Mother rubs her flawless skin, then rubs her big belly. Blessed with a girl child, she whispers.
Mother ties the last pink bow on a head of pompoms, seeing herself in the eyes of the girl she birthed. Heart swells with pride.
Mother says go play outside, I have guests, child.
Mother says don’t be so loud, you are a girl, child.
Mother says don’t play outside, supper needs cooking and the dishes will not make themselves clean.
Mother says get on your knees and practice humility not knowing that those hours spent on my knees prepare me for a different sort of humiliation.
Mother says keep your legs shut girl, don’t let the air in. For once the air gets in, you’re open for another kind of sin.
Mother says close your eyes when you pray child, or the demons you are exorcising will call their friends and they will dance in you as they did in Legion.
Mother says wipe your face, Jezebel. Don’t you know that your red lips will help you steal the heads from many households? And the heavens will not hear you when you pray for forgiveness because your prayers will be trapped by the chain of men who watch your mouth move when you smile and strip you as giggles escape your throat.
Mother says hide your breasts beneath looseness. Don’t you know that there is more than food at their tips? There are things that those on their way to hell beg for as their last earthly indulgence.
Mother grunts and swallows her pain when I offer her ice for the bruises on her face. Be obedient my child, or you will be at odds with your husband. No good wife will have to skip church on Sunday to hide the evidence of her transgressions from her peers.
Mother says lower your gaze, girl, and calls my eyes wanton. The windows to the soul she ignores as she metes out punishment for curiosity described as impetuosity.
Mother slaps my belly and warns of children than are caught like balls from loitering with the neighbour boys on street corners after dark. Or at high noon.
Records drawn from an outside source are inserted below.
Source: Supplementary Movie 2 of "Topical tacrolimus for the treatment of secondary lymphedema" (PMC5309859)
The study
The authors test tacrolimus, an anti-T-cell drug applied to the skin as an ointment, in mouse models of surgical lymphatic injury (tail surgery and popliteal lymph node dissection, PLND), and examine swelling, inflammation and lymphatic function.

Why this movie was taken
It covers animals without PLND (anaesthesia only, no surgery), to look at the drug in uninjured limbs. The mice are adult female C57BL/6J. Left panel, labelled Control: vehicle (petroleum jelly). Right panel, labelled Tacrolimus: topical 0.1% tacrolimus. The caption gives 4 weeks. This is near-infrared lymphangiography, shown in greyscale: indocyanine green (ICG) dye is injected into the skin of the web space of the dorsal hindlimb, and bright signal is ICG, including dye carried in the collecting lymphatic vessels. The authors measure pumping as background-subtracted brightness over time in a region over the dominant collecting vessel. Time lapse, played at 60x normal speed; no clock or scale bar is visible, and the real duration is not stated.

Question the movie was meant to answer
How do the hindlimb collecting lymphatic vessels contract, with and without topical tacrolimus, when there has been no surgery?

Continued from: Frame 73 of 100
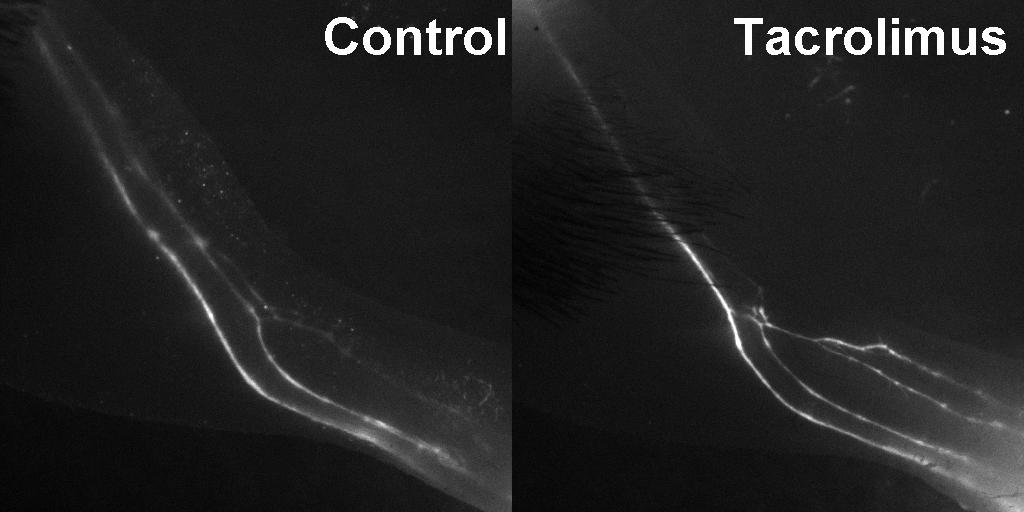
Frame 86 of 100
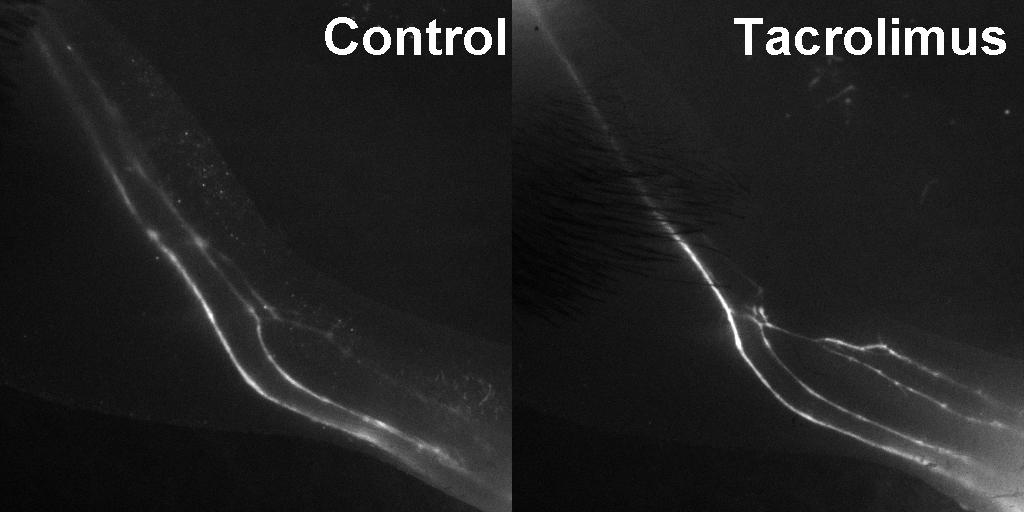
The control limb's dominant collector ejects lymph from its upper stretch twice here, with a refill between. It stays filled above the pooled swelling until frame 77, falls by half by 79, returns by 83, then drops again at 84 and is only partly restored by the end. About fourteen frames separate the beat at 79 from the one before, the longest pause so far. The segment below stays full throughout, as a one-way valve near the swelling would allow: lymphatic muscle above squeezes lymph onward, then relaxes and refills from this reservoir. The neighbouring collector's upper stretch brightens briefly at both dips, so it may take lymph diverted or backed up from a shared outlet; exposure would not move the two vessels oppositely.

The tacrolimus limb's upper collector also pauses, staying full to frame 79, then empties at 80 to 81 and again at 85, and is recovering at the end. The stretch just above the branch cluster brightens with each emptying. The lower beaded branch keeps contracting through the main collector's pause, with clear losses at 76, 79, 83 and 86, which shows that the two have separate pacemakers or at least separate triggers. Both main collectors emptied twice, so this interval gives no contrast between treatments.

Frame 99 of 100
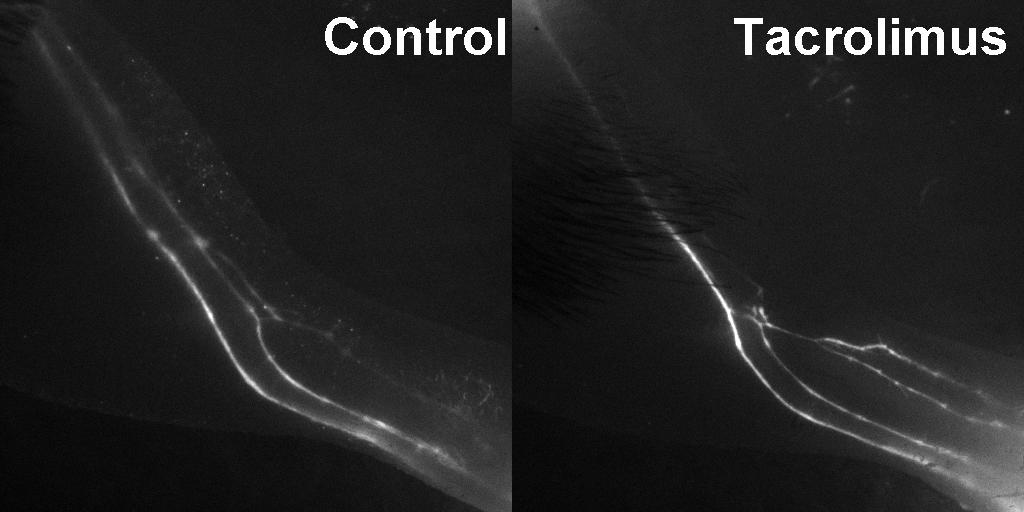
Both limbs' dominant collectors are still pumping late in the movie, with different filling speeds. The tacrolimus limb's upper collector empties at frame 90, is full again one frame later, stays full to 97, then empties at 98 and is only starting to recover at 99. Refilling within a frame suggests a well-supplied segment, and the stretch above the branch cluster brightens at each loss and then dims, as if handing lymph upward. The hair keeps its place, so movement is a poor explanation. The lower beaded branch and its link empty at 89, 92 and 98.

The control limb's dominant collector refills slowly above its pooled swelling, taking about six frames to approach a plateau, then loses half its dye by 96 and climbs back to a nearly continuous line by 99. The segment below stays filled. One arm of its small side loop, faint since early in the movie, carries more dye again, so lymph can return to that route.

Visible pumping therefore persists under tacrolimus with dye confined to vessels, but one animal per treatment cannot show whether the drug changes rate or strength.

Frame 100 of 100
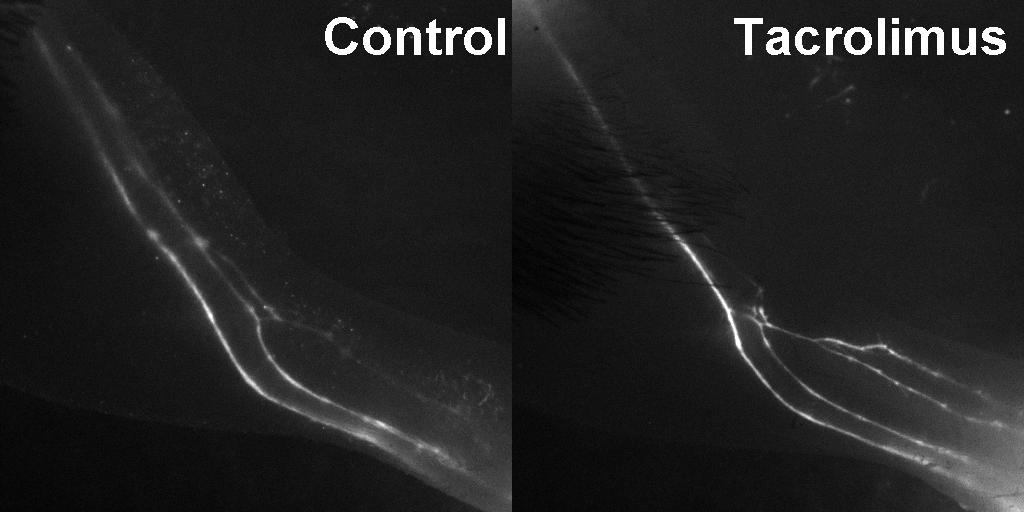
The tacrolimus limb's upper collector refills within this single step, reversing the emptying that closed the last interval. Dye about doubles beneath and above the hair, most clearly in the upper leg, while the hair keeps its place and the skin beside the vessel changes much less. The stretch just above the branch cluster dims slightly, so it is the likely source. Either relaxed lymphatic muscle in the upper lymphangions let lymph in, or the segment below squeezed a bolus up into them; one step cannot tell these apart. The lower beaded branch and its link also regain the dye they lost in their last contraction.

The control limb's dominant collector gains a little more dye above its pooled swelling, still climbing after its last ejection, and the neighbouring collector's upper stretch brightens. The movie ends with both uninjured limbs refilling between beats and dye still contained.

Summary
Lymph entering from the foot skin moves up each hindlimb through collecting vessels. From other work, lymphatic muscle paces and squeezes these vessels (PMC12425481) and one-way valves limit backflow. ICG stays inside narrow vessels throughout, without broad dermal backflow. No clock is shown, so times are frame numbers.

In the control limb, the dominant collector empties above a fixed bright swelling 15 times, losing a third to a half of its dye in a frame or two and refilling over several frames, while the segment below stays full. Beats come every four or five frames up to frame 27, then become slower and irregular, with gaps of up to 14 frames. In the tacrolimus limb, the upper collector empties about 24 times, 12 in each half of the movie, usually recovering within one or two frames; the stretch below brightens as it empties. The lower beaded side branch contracts about two dozen times on its own schedule. The thin collector fills backwards, from the branch cluster toward the foot, over roughly frames 1 to 32.

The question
The movie answers it in part. Uninjured collectors contract rhythmically with and without tacrolimus, by abrupt local ejection and refilling, and keep dye contained. The visible count is higher in the treated limb, mostly because the control slows after frame 27, and single-frame beats in the treated limb could be undercounted. This is one limb per treatment, with no statistics, so it does not show that the drug speeds pumping. In earlier work, topical tacrolimus did not change contraction frequency in lean mice, whose inflammation was not altered (PMC4726274). That study imaged every eight seconds and discarded the first ten minutes because positioning the animal stimulates contraction; a similar early stimulus could explain the control's slowing. Vessel-wall narrowing was not resolved.

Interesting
1. The control's rhythm slows while its beats remain strong. Fading stimulation from handling, deeper anaesthesia or falling lymph load could explain this. Sure of the slowing, unsure of the cause. Test with longer recordings, controlled anaesthesia and repeated injection.

2. The treated limb's thin collector loads in the reverse direction. At frames 11, 16, 24 and 35 the stretch by the cluster empties as the next stretch toward the foot brightens, so contraction probably pushes lymph backward. Valves are reported to be open at rest and to allow some backflow (PMC6650476); missing valves or progressive distension are alternatives. Sure of the direction, unsure of the cause or any link to the drug. Test with faster imaging, valve staining and untreated limbs.

3. Neighbouring segments act as separate pumps. The control's swings stop at the swelling, and the treated side branch beats apart from the main collector while its beads stay fixed. Early branch beats include the cluster and the top of the thin collector; after frame 38 they do not. A valve, junction or break in electrical coupling could set these borders. Fairly sure of the borders, unsure of their cause. Test with calcium imaging and muscle and valve staining.

Mother pulls at the hair on my head as she chops off the locks one by one, to punish me for letters from strangers who imagine what the softness in the middle feels like. And cries tears when she stares at the mirror to find that she has only made me more of a prize for those with wandering hands and eyes.
Mother mutters about patience and resilience being the foundations of marriage and sends me back for the ninth time, after pressing frozen water to my face and drying my eyes. How the tables have turned.
Mother weeps the loudest as they peer in at my lifeless body dressed in respectability and his relatives are nowhere to be found. She plays the strains of regret over and over in her heart as the product of her hands and mouth and body is lowered into the ground.
These days Mother washes and cares for the babies who ask often, after their mother. She tells them stories of when she danced outside and wore lipstick and held her head high.